What to produce:
Filter by the string "Supplementary": return the lines of the material that contain it.

Dataset excerpts:
+--

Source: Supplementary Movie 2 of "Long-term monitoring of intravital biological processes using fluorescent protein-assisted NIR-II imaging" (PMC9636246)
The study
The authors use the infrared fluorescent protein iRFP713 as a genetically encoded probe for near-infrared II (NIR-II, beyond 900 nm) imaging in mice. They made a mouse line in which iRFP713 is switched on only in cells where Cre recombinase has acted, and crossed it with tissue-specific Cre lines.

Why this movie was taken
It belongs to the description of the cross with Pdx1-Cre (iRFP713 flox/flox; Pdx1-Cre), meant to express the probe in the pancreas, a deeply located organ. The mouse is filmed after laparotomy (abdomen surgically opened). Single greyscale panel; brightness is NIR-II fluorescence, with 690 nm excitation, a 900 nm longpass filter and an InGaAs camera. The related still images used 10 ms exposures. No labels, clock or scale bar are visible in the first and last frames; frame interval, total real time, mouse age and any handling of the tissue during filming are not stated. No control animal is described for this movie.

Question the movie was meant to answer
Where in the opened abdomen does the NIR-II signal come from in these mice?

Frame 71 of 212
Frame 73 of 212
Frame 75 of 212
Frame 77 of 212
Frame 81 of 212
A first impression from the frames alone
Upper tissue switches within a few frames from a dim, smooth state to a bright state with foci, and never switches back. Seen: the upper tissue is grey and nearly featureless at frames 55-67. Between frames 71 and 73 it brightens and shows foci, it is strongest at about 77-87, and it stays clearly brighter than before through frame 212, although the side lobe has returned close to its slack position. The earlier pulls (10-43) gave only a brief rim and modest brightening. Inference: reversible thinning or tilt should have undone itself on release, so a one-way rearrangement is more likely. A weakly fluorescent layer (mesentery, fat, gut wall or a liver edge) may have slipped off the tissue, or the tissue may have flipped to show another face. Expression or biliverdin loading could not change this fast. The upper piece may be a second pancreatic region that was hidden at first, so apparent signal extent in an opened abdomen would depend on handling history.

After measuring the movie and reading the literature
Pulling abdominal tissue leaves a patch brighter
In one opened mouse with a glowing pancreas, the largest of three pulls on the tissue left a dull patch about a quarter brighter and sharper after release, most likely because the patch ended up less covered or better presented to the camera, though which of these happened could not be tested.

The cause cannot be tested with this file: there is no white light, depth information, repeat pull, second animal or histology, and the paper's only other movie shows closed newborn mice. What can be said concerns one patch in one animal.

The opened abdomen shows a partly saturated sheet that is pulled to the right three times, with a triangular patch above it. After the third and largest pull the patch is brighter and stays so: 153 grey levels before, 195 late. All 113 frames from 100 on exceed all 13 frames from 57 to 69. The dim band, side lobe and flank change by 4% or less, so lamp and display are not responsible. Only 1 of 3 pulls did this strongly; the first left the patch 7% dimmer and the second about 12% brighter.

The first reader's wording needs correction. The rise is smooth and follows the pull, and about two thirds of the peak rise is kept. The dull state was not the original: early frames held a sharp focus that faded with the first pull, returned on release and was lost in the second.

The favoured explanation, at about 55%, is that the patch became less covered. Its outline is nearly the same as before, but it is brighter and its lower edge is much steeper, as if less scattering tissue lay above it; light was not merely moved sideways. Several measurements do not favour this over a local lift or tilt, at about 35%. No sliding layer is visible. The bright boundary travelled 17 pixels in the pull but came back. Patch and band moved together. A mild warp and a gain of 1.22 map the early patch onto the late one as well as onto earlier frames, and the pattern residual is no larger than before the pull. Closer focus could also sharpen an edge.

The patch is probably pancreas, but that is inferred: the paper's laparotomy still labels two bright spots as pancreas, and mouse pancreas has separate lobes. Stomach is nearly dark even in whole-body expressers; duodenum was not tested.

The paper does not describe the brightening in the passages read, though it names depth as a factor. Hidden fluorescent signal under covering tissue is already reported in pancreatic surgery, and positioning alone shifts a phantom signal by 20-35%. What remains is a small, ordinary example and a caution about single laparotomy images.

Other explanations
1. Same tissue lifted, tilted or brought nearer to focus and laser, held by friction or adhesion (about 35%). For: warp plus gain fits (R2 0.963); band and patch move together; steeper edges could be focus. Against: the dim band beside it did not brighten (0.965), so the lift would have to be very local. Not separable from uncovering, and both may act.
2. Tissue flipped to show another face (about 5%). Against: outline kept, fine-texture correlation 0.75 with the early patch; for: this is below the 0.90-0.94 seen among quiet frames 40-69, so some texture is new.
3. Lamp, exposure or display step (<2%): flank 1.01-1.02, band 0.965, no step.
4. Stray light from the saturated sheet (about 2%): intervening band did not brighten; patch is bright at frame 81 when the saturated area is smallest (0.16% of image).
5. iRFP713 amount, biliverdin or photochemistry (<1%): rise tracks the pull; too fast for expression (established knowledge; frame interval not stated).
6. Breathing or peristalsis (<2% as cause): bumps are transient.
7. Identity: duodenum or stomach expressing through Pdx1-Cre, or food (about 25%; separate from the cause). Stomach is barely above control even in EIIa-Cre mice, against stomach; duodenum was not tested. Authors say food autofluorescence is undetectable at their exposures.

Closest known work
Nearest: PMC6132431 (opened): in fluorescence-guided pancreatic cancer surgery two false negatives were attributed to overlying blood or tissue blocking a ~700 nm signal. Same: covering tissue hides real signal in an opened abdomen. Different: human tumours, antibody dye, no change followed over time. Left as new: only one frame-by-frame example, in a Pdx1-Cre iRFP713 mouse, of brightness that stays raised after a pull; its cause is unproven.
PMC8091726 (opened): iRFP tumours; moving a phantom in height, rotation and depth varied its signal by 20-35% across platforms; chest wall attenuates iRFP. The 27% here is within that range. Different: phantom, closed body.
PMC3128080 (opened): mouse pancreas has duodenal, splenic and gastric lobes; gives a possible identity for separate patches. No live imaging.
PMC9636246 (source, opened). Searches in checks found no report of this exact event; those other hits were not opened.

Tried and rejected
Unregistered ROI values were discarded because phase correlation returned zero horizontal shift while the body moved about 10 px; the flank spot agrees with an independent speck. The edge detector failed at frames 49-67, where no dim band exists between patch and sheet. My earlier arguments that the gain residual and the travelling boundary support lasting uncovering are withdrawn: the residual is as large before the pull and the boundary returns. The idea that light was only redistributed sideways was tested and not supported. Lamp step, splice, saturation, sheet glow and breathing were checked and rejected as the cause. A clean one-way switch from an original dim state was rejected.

+--

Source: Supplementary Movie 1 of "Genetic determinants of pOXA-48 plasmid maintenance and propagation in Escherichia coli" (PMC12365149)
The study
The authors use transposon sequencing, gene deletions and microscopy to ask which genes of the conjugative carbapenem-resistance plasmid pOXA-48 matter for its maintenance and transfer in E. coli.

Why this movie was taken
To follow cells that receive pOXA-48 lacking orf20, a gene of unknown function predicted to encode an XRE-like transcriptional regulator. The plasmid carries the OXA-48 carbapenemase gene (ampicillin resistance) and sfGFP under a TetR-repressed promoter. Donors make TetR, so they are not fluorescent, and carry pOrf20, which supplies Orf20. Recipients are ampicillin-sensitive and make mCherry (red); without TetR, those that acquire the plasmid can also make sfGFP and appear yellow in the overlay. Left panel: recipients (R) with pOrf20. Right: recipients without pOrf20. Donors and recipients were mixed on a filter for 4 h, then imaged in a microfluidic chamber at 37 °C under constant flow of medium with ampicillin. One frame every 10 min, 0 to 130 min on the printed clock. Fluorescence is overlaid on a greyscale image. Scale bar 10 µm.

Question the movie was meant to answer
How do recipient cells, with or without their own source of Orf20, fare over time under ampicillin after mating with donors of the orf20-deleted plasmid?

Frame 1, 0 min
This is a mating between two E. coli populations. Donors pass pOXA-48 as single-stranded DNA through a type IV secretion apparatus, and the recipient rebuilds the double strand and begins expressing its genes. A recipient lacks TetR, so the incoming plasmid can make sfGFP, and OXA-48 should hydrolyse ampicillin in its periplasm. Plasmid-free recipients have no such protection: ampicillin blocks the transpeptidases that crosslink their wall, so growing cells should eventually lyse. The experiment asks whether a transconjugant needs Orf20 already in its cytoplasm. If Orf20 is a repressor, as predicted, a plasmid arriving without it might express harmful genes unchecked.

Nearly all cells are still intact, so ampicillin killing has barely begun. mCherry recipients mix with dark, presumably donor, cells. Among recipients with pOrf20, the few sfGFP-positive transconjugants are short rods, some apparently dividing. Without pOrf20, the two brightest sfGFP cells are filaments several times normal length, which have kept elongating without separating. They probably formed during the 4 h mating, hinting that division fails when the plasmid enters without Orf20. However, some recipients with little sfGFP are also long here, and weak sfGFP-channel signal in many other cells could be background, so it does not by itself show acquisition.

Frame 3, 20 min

+--

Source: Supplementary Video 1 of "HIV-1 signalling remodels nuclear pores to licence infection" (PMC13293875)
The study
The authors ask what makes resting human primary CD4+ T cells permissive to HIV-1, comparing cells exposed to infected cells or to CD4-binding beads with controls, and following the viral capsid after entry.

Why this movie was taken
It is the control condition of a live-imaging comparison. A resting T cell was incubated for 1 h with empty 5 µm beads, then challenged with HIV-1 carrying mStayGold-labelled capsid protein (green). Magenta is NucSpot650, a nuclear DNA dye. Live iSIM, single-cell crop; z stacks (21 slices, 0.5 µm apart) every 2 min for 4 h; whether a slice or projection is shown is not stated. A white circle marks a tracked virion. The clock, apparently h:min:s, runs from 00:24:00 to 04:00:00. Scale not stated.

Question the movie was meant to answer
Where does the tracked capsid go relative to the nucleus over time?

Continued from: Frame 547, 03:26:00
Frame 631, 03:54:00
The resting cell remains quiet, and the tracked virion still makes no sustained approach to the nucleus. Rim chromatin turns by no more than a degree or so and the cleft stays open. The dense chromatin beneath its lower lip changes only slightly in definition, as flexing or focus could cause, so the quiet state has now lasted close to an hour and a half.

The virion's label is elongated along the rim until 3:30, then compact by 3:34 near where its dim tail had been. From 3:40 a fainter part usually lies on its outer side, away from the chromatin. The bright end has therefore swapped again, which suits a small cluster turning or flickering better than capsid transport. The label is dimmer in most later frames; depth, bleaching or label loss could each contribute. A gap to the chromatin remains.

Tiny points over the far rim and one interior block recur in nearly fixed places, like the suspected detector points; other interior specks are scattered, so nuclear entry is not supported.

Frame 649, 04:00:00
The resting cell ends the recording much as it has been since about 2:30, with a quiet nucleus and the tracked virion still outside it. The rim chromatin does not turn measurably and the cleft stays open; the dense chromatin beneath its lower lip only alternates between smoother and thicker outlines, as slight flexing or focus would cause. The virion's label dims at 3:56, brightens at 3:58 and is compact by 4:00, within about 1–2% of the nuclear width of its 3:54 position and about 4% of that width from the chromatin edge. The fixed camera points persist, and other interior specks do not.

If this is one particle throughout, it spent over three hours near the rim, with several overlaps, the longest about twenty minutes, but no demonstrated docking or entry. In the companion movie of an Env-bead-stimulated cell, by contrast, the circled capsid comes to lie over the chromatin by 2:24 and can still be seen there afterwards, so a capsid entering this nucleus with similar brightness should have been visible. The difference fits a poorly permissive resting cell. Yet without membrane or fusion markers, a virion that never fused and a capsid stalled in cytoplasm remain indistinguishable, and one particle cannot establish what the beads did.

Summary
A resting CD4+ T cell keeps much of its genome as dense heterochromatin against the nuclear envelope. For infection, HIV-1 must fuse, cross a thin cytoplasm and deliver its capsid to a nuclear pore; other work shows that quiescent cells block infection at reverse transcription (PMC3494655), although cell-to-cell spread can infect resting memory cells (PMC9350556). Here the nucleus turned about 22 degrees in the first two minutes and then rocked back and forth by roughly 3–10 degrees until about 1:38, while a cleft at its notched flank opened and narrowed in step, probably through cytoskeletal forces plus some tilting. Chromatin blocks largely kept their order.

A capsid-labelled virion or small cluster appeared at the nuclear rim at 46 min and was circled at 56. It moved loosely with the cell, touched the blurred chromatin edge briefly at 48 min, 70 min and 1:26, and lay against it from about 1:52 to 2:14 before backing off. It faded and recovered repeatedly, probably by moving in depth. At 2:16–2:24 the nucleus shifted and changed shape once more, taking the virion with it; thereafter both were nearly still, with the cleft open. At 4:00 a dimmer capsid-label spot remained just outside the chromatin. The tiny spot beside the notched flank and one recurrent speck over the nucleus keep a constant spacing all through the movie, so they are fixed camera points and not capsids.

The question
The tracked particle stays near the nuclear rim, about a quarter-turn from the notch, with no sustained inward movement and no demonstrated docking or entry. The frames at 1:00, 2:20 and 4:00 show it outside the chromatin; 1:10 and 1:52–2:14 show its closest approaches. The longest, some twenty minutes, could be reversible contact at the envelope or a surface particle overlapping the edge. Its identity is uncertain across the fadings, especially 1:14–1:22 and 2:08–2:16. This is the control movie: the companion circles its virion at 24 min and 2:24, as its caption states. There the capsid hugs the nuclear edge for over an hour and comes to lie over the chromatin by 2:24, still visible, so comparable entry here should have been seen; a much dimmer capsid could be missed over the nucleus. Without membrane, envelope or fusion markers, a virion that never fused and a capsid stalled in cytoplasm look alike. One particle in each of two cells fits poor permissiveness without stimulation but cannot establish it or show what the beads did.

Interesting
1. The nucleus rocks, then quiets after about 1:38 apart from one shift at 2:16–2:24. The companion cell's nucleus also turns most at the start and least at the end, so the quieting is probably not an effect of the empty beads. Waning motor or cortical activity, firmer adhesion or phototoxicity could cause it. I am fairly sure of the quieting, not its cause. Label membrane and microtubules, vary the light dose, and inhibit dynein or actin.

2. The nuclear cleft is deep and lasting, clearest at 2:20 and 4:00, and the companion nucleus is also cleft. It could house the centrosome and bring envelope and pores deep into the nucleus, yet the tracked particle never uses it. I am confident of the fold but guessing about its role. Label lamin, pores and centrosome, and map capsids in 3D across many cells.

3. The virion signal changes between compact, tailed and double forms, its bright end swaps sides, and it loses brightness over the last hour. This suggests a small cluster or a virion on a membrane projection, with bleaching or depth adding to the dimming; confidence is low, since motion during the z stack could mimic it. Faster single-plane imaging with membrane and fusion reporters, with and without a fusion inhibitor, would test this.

+--

Answer area:
Source: Supplementary Movie 2 of "Long-term monitoring of intravital biological processes using fluorescent protein-assisted NIR-II imaging" (PMC9636246)
Source: Supplementary Movie 1 of "Genetic determinants of pOXA-48 plasmid maintenance and propagation in Escherichia coli" (PMC12365149)
Source: Supplementary Video 1 of "HIV-1 signalling remodels nuclear pores to licence infection" (PMC13293875)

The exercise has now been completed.